只不過這個規模比起往年,要大了數倍不止。
幾乎就在三五天的時間裏,整個大河以北便處處烽火,百姓們都在倉皇的往城池裏面逃竄。
「遼國這是有能人啊!」
陶谷最後嘆息道。
原本就如同趙普所說的那樣,遼國一旦大軍南下,對於大宋其實是一件好事。
這樣更能動搖遼國的根基。
可現在,遼國分明是意識到了自己的短處,所以選擇了一種更加穩妥的方式,對大宋進行反擊。

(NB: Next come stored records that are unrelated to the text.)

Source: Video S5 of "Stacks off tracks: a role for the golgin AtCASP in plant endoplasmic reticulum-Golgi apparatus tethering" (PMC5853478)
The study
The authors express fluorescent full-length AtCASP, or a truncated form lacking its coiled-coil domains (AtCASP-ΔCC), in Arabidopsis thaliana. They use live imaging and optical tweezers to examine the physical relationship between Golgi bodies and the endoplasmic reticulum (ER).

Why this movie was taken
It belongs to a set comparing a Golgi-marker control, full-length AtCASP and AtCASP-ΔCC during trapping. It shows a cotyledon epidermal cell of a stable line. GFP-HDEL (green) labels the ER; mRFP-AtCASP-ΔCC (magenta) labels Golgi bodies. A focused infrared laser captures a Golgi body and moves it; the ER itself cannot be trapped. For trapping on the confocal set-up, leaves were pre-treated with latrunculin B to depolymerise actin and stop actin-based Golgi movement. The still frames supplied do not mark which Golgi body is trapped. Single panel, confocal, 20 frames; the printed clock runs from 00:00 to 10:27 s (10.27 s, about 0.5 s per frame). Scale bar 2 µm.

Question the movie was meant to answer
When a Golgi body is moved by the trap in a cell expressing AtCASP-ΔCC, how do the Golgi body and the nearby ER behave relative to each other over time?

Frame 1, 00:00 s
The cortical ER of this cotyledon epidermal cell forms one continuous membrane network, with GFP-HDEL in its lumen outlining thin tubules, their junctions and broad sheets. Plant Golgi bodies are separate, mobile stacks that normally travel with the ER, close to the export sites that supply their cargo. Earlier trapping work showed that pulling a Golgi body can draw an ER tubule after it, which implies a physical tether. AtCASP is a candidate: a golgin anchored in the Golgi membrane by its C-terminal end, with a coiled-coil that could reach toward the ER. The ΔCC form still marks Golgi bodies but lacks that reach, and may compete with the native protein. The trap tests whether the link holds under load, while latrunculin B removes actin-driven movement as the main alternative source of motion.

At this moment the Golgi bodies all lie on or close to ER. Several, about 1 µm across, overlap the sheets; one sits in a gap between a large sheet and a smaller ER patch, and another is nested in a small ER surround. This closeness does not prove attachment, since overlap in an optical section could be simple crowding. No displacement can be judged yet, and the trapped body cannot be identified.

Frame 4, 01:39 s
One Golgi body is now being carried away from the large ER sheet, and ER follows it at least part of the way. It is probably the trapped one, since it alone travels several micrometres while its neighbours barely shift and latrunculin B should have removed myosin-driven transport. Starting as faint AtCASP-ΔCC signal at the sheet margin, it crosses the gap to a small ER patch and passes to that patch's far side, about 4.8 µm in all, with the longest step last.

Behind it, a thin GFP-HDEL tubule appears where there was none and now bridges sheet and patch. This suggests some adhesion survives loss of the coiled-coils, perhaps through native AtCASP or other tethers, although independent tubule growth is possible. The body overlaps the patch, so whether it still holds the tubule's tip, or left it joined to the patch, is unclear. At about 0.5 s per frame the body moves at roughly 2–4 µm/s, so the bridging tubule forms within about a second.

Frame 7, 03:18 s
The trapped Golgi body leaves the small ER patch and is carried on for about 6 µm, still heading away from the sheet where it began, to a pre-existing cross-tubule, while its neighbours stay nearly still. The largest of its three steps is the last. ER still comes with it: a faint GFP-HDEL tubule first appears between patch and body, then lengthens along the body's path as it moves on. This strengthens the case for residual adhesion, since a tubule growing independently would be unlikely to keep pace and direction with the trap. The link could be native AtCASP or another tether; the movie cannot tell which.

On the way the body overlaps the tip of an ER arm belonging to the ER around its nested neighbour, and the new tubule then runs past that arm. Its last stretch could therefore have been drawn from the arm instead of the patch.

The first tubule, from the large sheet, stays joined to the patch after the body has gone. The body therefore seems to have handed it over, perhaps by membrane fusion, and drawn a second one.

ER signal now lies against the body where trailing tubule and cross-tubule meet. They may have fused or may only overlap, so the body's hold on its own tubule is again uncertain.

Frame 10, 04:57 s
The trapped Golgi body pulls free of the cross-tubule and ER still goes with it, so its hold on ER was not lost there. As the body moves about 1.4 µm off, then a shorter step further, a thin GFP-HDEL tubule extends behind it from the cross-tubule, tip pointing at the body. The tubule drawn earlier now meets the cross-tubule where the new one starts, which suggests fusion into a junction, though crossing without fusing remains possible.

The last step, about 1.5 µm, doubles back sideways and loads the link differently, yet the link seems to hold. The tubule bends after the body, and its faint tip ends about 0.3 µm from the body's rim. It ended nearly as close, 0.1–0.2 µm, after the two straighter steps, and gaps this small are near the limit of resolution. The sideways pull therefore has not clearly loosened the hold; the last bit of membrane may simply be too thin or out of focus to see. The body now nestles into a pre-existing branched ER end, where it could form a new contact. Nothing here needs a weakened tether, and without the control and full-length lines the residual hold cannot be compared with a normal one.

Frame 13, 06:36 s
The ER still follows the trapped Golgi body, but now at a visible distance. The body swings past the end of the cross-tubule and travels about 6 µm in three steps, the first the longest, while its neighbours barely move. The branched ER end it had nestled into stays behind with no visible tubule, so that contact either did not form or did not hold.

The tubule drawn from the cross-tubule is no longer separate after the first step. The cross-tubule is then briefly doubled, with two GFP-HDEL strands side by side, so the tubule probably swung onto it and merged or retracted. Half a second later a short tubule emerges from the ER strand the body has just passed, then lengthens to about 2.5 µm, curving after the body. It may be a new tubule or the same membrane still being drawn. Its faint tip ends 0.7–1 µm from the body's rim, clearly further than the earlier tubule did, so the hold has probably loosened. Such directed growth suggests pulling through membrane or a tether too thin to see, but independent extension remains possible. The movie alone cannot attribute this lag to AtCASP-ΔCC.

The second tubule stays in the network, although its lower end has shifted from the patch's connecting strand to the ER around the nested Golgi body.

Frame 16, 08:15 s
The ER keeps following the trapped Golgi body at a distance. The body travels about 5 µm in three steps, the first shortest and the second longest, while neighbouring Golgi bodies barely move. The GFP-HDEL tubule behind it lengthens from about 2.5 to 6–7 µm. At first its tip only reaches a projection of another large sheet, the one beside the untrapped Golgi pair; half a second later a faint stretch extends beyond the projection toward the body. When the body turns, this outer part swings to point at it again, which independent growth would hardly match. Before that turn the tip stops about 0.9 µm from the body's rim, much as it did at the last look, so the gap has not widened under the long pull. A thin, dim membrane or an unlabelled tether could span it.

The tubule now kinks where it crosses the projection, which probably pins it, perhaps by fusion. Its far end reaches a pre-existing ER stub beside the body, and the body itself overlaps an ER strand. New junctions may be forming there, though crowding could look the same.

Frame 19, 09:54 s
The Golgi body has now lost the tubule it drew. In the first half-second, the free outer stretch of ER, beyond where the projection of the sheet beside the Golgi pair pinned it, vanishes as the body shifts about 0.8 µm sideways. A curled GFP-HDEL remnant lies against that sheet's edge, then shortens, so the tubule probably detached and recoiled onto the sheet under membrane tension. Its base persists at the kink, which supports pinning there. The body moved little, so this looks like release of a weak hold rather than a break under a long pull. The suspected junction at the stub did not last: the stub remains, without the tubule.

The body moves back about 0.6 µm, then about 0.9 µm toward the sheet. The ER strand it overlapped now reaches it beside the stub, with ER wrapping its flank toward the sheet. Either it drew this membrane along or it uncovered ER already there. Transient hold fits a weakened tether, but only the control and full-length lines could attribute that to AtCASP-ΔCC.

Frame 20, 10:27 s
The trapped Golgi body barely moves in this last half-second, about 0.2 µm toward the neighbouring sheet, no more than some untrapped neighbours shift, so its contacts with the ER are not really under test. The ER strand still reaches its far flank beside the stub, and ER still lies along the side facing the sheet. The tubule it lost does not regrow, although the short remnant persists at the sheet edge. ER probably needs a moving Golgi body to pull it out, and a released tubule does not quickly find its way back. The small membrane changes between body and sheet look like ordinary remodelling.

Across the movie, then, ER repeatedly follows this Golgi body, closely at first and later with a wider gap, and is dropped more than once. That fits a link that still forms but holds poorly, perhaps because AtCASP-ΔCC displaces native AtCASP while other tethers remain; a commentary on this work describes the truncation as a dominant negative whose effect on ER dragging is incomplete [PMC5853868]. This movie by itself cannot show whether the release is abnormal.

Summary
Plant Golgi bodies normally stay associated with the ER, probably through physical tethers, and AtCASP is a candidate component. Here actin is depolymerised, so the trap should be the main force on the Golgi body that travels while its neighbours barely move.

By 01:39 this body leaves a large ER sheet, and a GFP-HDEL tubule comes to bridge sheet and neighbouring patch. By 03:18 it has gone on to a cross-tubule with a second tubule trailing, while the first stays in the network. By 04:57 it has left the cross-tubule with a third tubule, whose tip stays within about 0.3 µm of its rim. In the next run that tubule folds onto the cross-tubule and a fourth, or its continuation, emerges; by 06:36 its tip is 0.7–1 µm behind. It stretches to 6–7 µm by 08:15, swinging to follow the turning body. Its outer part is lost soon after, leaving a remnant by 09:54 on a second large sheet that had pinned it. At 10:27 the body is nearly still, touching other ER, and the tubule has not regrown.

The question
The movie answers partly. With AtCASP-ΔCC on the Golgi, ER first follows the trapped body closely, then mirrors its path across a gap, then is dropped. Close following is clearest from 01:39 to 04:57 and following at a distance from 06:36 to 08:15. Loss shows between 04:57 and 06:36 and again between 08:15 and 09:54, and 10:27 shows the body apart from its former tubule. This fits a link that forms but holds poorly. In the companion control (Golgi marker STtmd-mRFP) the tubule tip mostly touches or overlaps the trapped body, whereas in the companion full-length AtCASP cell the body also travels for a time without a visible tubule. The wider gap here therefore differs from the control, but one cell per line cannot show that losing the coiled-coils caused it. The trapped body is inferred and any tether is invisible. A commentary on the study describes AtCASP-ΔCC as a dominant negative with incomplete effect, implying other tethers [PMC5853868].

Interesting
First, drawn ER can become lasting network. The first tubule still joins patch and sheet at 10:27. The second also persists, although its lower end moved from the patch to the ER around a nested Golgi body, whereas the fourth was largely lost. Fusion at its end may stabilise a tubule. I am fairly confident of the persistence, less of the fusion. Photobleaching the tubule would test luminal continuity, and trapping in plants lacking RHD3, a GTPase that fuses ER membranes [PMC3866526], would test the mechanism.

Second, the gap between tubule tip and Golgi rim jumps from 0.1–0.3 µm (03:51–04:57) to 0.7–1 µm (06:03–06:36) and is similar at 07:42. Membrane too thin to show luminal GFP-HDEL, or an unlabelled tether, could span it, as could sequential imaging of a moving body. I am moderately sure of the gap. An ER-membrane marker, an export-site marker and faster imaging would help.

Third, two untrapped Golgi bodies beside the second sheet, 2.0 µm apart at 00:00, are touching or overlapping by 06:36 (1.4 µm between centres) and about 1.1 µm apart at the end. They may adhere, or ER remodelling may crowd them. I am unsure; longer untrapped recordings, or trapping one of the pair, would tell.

而且誰都清楚,這並不意味着遼國服軟了,而是說遼國正在整頓自身,積蓄力量。
再給予大宋以雷霆一擊。
趙德昭聽完,也是跟着緊鎖眉頭。
遼國這一招,雖然不如直接南下攻打開封那麼立竿見影,但是從長期角度來看,對於大宋的傷害也是非常大的。
可以說,現在整個大河以北的民生都被徹底的打亂掉了。
而一旦大河上凍之後,這種混亂就很有可能繼續向著南方擴散。
後世有句話,叫再差的秩序,也好過混亂。
因為一旦社會秩序崩塌,進入混亂狀態,那麼就很容易出現文明斷層。
到時候再想重新續上來,可就是一項浩大的工程了。
不然,怎麼會有科技發展靠考古的戲言?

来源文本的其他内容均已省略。